The Philippines is one of the countries that faces this problem.
 
“The Philippines needs to review and amend its tobacco control law.  A very big problem there is the composition of the Inter-Agency Committee on Tobacco where the tobacco industry is represented in a committee that is supposed to regulate it,” says Jacky Sarita, managing director of HealthJustice Philippines, a non-profit think-tank that aims to bridge public health and law.

Indonesia is another country that has this issue. “Industry intervention to politics and policy in Indonesia is very common,” says Samidi. “The most important thing to eliminate tobacco use in Indonesia is to stop [the] tobacco industry's intervention in any law/issue; tobacco ads, promotion, and sponsorship ban; [and] raise the price [of tobacco products] as high as the tiny pocket can not afford.” According to Samidi, there are currently no policies regulating or banning tobacco product advertising, promotion, and sponsorship. The prices are another issue. “[They are] affordable to children and low-income people.”*

Notably, electronic nicotine delivery systems (ENDS) were not factored in the WHO report. While considered less toxic than conventional cigarettes, there are health risks associated with their use, including cardiovascular and lung disorders as well as nicotine poisoning. These devices may also pose safety issues, given the cases of defective e-cigarette batteries exploding or burning.

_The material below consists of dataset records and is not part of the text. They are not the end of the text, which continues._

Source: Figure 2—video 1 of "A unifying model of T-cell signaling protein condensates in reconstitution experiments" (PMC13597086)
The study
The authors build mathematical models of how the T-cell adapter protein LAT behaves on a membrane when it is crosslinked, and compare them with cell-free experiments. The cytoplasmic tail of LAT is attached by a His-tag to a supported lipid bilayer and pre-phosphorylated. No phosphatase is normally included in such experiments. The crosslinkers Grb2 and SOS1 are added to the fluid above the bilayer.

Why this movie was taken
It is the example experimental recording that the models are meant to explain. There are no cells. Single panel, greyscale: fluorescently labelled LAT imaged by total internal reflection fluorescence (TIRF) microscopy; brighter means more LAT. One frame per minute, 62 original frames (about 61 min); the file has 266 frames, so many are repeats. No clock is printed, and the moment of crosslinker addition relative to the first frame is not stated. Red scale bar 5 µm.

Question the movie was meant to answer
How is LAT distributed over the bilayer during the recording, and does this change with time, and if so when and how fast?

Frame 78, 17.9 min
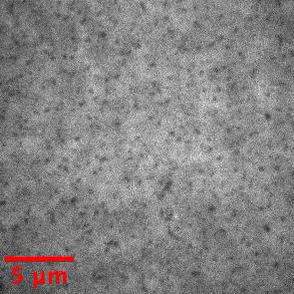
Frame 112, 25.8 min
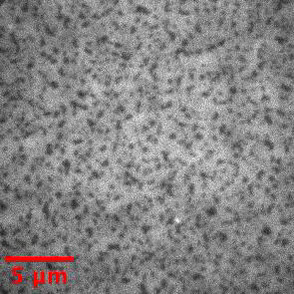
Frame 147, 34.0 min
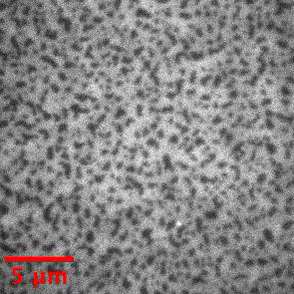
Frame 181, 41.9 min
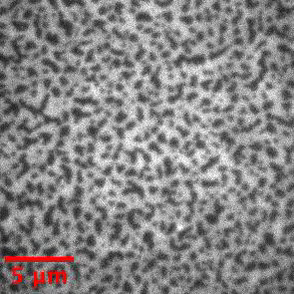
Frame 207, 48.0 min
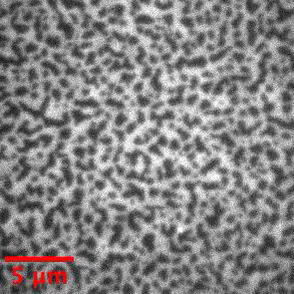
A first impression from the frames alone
LAT separates inside out: gaps open in a continuous dense layer, then merge until only a labyrinth remains. The frames show small dark gaps appearing in an otherwise continuous LAT layer, becoming dense throughout, lengthening and fusing, with the LAT-rich strands staying connected to the end. Isolated LAT islands that grow and merge never form. A majority phase that begins as the matrix and then thins into a network resembles viscoelastic phase separation, known from polymer and colloid mixtures, in which the slow component carries stress and tears at weak points. This is inference: composition alone (LAT near half coverage) could also give a bicontinuous pattern.

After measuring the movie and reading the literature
LAT layer opens holes that fuse, staying connected
In one movie, a protein layer on an artificial membrane splits by opening small gaps that widen and fuse while the dense part stays largely connected and grows denser; no tearing or recoil is seen, and a simulation with slow diffusion alone can give a similar sequence.

Two tests that the viscoelastic reading needs could not be run: imaging fast enough to catch recoil, and repeats at other LAT densities. A model with elasticity was not built. What follows rests on one movie.

The layer does separate by opening holes. Dark spots stay at noise level for 13 min, multiply from 14-15 min and reach about 300 at 26 min, while bright spots, the control, lag. No isolated LAT islands form first. Holes then fuse: 63 merges to 5 splits, then 33 to 14, and the count falls from 160 to 93.

Three parts of the description need correction. The sudden sharpening at 48 min is a refocus or background change. The end state is not a labyrinth of gaps but 93 separate elongated holes, none above 8% of the dark area. And continuous connection of the LAT-rich phase depends on threshold: the largest piece holds at least 90% in 11 of 13 late images at the automatic threshold, but in 4 of 13 when it is raised 10%. A random pattern of equal texture and coverage would be far less connected at the automatic threshold.

Is this tearing of an elastic network? The pixels do not show it. Local movement over the last 12 min is about 10 nm, without net contraction, by a method that recovers injected flow and contraction. Where bridges vanish, 0 of 73 sites jump by over a pixel, and they move no more than control strands; an injected jump was found at all 73. Bridges fade gradually. Recoil faster than a minute that ends where it began, or strands held by the substrate, would escape this.

A diffusion-only model with a slow dense phase and rising dense-phase density gave holes first, fusion and a connected network in 5 of 5 completed runs. Only 3 of 5 kept bent holes, and all 5 lost more dark area than the movie. It shows that elasticity is not required for the sequence; it does not identify the mechanism.

One measurement goes beyond the legend. From 49 to 61 min LAT-rich area falls 15% while its mean intensity rises 17%, its total constant; dark fraction rises in 12 of 12 steps. The paper calls the pattern near-stationary: positions are, area and density are not. Its own simulation shows late densification.

The source already describes LAT-depleted non-circular inclusions and explains them by slow dense-phase diffusion. The finding is real in part, mostly reported, and its viscoelastic reading stands at about 12%. Its figures and the original 2022 report could not be opened.

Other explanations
1. Viscoelastic phase separation with network stress and tearing: about 12%. For: hole-first onset, a slow phase that stays a network below half the area, its shrinkage and densification (expected of it, established knowledge), and a pattern more frozen than my simulations. Against: no contraction or recoil found. Whole-field local displacement is 0.14 px (about 10 nm) median over 12 min after refocus and 0.27 px over the 12 min before; fitted divergence at most 0.0002. Earlier, over 22-48 min, it is 0.54 px with divergence -0.0022, at low image contrast; a slight early contraction is not excluded. Displacements are correlated between overlapping windows (0.4-0.5), so small smooth motion may exist. At sites where a bridge is lost, 0 of 73 trackable (of 89) moved over 1 px in any minute; median largest step 0.19 px, against 0.20 at 161 control strand points; an injected 1.5 px jump was found in 73 of 73. Injected 0.25 px flow read back as 0.23, a 0.5% contraction as -0.009. Bridges dim gradually (median 122 to 98); in the 18 with a clear drop the largest one-minute fall is 33% of the total, near noise. Limits: one frame per minute, strands near the blur width, and substrate adhesion could suppress motion.
2. Composition alone (symmetric bicontinuous pattern near half coverage): about 7%. Against: the random-field null. For: at a 10% higher threshold the bright phase fragments and a dark piece reaches 47%.
3. Holes templated by bilayer or substrate flaws: about 7% as main cause, plausible contributor. For: some early holes lie along curved lines. Against: holes cover the whole field, and the pre-onset image does not correlate with the final one (0.07 at 12 min).
4. Focus, bleaching, LAT loss or display artefact: about 4%. The 48 min jump is one, but afterwards mean intensity is flat (100.3 to 102.2), edge width steady, and blurring the first sharp frame changes dark fraction only from 0.468 to 0.474.

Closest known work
Nearest opened: PMC13597086, the source. Same: this recording, its LAT-depleted non-circular inclusions, and an explanation by slow dense-phase diffusion. Left as new: only the measured fusion, the absence of recoil, and the continuing compaction.
PMC4238058, nephrin/Nck/N-WASP on bilayers, 2014 (opened, passages): at about fivefold higher density clusters span the field, read as spinodal; links clustering to polymerisation. No hole-first sequence in the passages read.
PMC9181613, EGFR:Grb2, 2022 (opened, passages): describes LAT condensates as a two-dimensional bond percolation network; no hole kinetics found.
Not opened: PMC12636440 (preprint of the source), PMC5703641 (gelation driven by phase separation), PMC6848111 and PMC9867006 (arrested phase separation); search abstracts only. Sun 2022, Huang 2017 and Zeng 2021 are not in the open collection, so the original report of these data is unchecked.

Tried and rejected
A first displacement run failed on a library argument and was replaced by template matching with injected controls. A first set of 3 simulations timed out before the end; it showed holes first too, round at equal mobility. Two slow-ramp runs finished but gave round, grid-faceted holes and are kept as counter-evidence. Hole relaxation was inconclusive: solidity of bent holes rose from 0.71 to 0.81 (n=11), which would speak for slow rounding and against frozen shapes, but selection on low starting solidity biases it. Strand sharpness across 48 min was rejected because of the refocus. Strand width (0.44 to 0.42 µm median) is too near the blur to show thinning. Brightening in the first 10 min (67 to 134) precedes the holes and was not explained.

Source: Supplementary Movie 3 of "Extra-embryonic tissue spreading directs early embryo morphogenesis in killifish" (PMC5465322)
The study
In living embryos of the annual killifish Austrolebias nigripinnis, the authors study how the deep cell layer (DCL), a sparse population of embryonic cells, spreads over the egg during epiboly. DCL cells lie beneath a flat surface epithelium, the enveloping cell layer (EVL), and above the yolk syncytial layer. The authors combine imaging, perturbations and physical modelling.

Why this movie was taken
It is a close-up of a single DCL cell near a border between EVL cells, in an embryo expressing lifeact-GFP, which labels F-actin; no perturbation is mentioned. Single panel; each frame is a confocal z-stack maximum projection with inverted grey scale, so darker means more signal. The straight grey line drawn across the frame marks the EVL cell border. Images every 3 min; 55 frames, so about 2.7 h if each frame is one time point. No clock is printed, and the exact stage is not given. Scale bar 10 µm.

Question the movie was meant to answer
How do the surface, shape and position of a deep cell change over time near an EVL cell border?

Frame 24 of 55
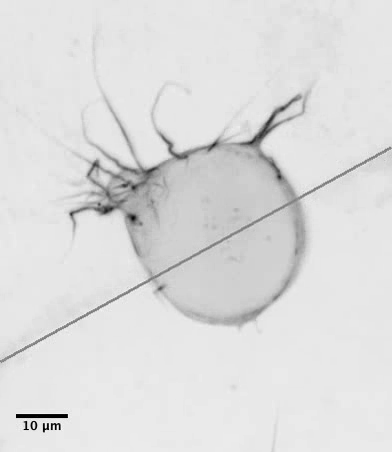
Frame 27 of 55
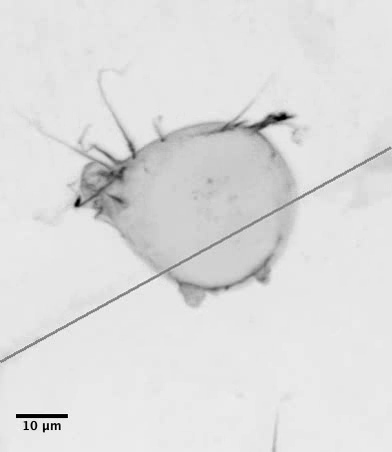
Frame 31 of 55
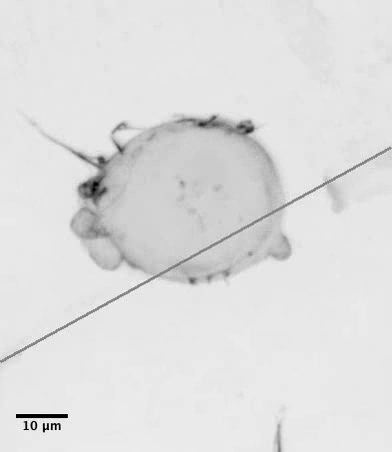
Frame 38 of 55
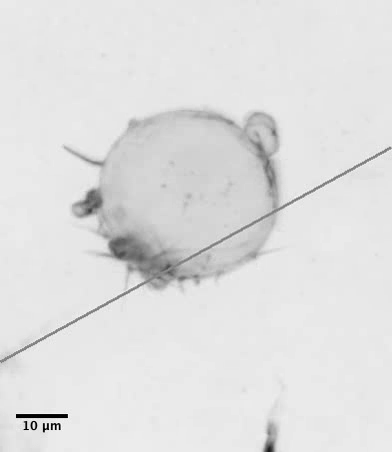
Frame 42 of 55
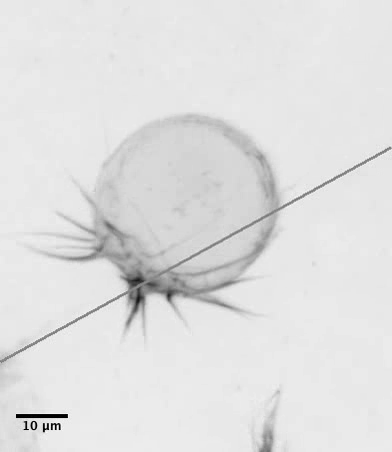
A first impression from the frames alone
Bleb sites step around the cell edge from the old front toward the site of the new one, resembling circus movement. Frames: after the ruffled front pocket condenses, pale bulges appear in sequence along one flank. One is near the old front (frame 28), then one or two further round (30-31), then one almost at the border (33-34). That last site darkens by 36 and is continuous with the F-actin patch that becomes the spiky third front (38-39). The shift is roughly 15 µm of perimeter in about 15 min. Established: bulges that travel around the perimeter (circus movements) are described in fish and amphibian embryonic cells, mainly after isolation. Inference: blebbing here may be a search mode in which a weak-cortex zone travels round the cell until it meets a surface where actin assembly is stabilised, here next to the EVL border. The notes treated these blebs only as ineffective propulsion. Caution: separate blebs also appear on other flanks, at 30-31, 33-36 and 38.

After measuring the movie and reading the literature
Cell bulges before new front, without clear order
In one killifish embryonic cell, bulges appeared at scattered places during one of its two changes of crawling front, and they showed no measurable step-by-step march towards the new front.

Not testable here: fast imaging, other cells and any perturbation. What follows is one cell and one blebbing interval between fronts, so it cannot show what blebbing does.

A deep cell of the killifish embryo crawls in bouts, growing a spiky actin front, losing it and growing another. The reader proposed that, between the second and third fronts, blebs step around the edge from old to new, like a circus movement stopped by the border of the overlying epithelium.

The blebbing is real. From about frame 26 to 38 pale bulges appear, then shrink or darken, and the cell hardly moves in the later part. A bleb near the border darkens at its base, and F-actin there rises in frames 35-37 and joins the patch that carries the third front.

The stepping does not hold. A bleb is already near the border in frame 29, before the supposedly intermediate one in frame 30, and bulges reopen back near 180 degrees in frames 35-36. Of nine steps between ten hand-scored flank onsets, five go forward and four back (rho 0.35, p = 0.16); steps are larger than in shuffled order (43 against 33 degrees); and 5 of 15 onsets lie off this flank. The test recovered synthetic waves in 100 of 100 runs, though no real travelling bleb was available. Raw automated scoring gave p of 0.13, 0.051 and 0.052; removing spike and old-front pieces gave p of 0.20 and 0.41 with only six or seven events. A weak drift, or a wave faster than the frame interval, remains possible.

Nor is a local bleb needed for a front. The second front grew with no bleb seen at its site; the only clear bleb then was on the lower edge. So a bleb preceded the front locally in 1 of 2 cases, and blebs elsewhere darken without making a front.

The best reading is tumble-like scattered blebbing between fronts, in the one interval that shows it. The source legend already says protrusive phases are separated by membrane blebbing; Fig. 6f plots only filopodial directions, and Fig. 7 and Supplementary Fig. 6 show no bleb positions. The nearest paper opened reports randomly oriented blebs during tumbles of zebrafish progenitors. What is left as new is small: bleb order, measured in one killifish cell, showing no significant direction.

The legend's 3 minutes per frame conflicts with Fig. 6f, which suggests about 1 minute; this is unresolved.

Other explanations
1) Circus movement, a travelling weak-cortex zone stopped by the border (about 7%). For: the subset 167, 197/213, 228 deg advances; marginal raw automated trend. Against: the 223-deg bleb in frame 29, return to 178-184 deg, 4 of 9 steps backward, larger-than-shuffled steps, blebs elsewhere. A wave finishing within one frame interval would be missed.
2) A retracting near-border bleb seeds the third front (about 15%; compatible with the main reading). For: F-actin at 210-230 deg rises in frames 35-37, before 240-260 deg in frame 38; 1 event. Against: blebs that also darken elsewhere (38, 118, 178 deg) and make no front; the second front formed without a bleb at its site; the 223-deg bleb in frame 29 made no front for about eight frames.
3) Blebs incidental, front placed by the border or another cue (about 50%; compatible with the main reading). For: second front without a local bleb; source reports repolarisation towards the border. Against a border-only cue: Movie 6 fronts form far from borders.
4) Rotation or drift (under 3%): marks shift by about 5 and 12 deg in opposite senses.

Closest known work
PMC5010735 (opened by keyword), nearest: zebrafish mesendoderm progenitors alternate runs with actin-rich protrusions and tumbles with more, randomly oriented blebs, then change direction. Same: scattered blebs between directed phases. Differs: species, cell type, no epithelial border. Left as new: only the measured lack of order in one killifish cell.
PMC8260996 (opened by keyword): germ cells repolarise after tumbling by actin polymerisation at the future front. Same: actin build-up at the new front. Differs: bleb-driven germ cells.
PMC7588466, PMC2994655, PMC3914813 (abstracts only): E-cadherin focusing blebs; membrane-cortex attachment; perimeter-travelling lamellipodia.
Circus movements in embryonic cells are recalled from older literature; searches found no open paper, so untested.

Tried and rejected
The first kymograph was contaminated by the drawn line; it was interpolated out. One script returned nothing and was rewritten. Automated onsets included spike and old-front pieces, so they are given raw and cleaned. My earlier statement that cortical marks hold their angle was too strong; a check shows small shifts. The idea that each new front follows a local bleb failed for the second front.

Samidi that the increase in use of e-cigarettes to be one of the possible explanations for the decrease in tobacco use in WHO's report. “[The report] is great and relief, of course, but we still have to be aware of other factors that might influence it, it is the immersion of e-cigarette, which [is beginning to be consumed] on a massive scale in various countries.”*
 
Youth, in particular, are more likely to use these products due to marketing campaigns targeting this demographic, says Lannan.    The bottom line is that ENDS are undoubtedly harmful, they should be strictly regulated and they must be kept out of the hands of children.”
 
According to Quitkin, the e-cigarette market — which has already gained foothold in the US and Europe — is still in a nascent stage in the Asia Pacific region. It was valued at about US$840 million in 2017.
 
“E-cigarettes have a terrifying potential to derail all of the progress made over this time period and, even worse, create brand new epidemics. We are deeply concerned by their rapid rise in popularity and the way in which their advertising blatantly targets young people,” says Quitkin. “If e-cigarettes are introduced into countries with high tobacco usage and insufficient tobacco control policies, these countries will have twin epidemics on their hands and two major problems to address.”
 
This piece was produced by SciDev.Net’s Asia & Pacific desk.

*This article was revised on 25 December 2019 to include the inputs of Nina Samidi, National Committee on Tobacco Control (Komnas Pengendalian Tembakau).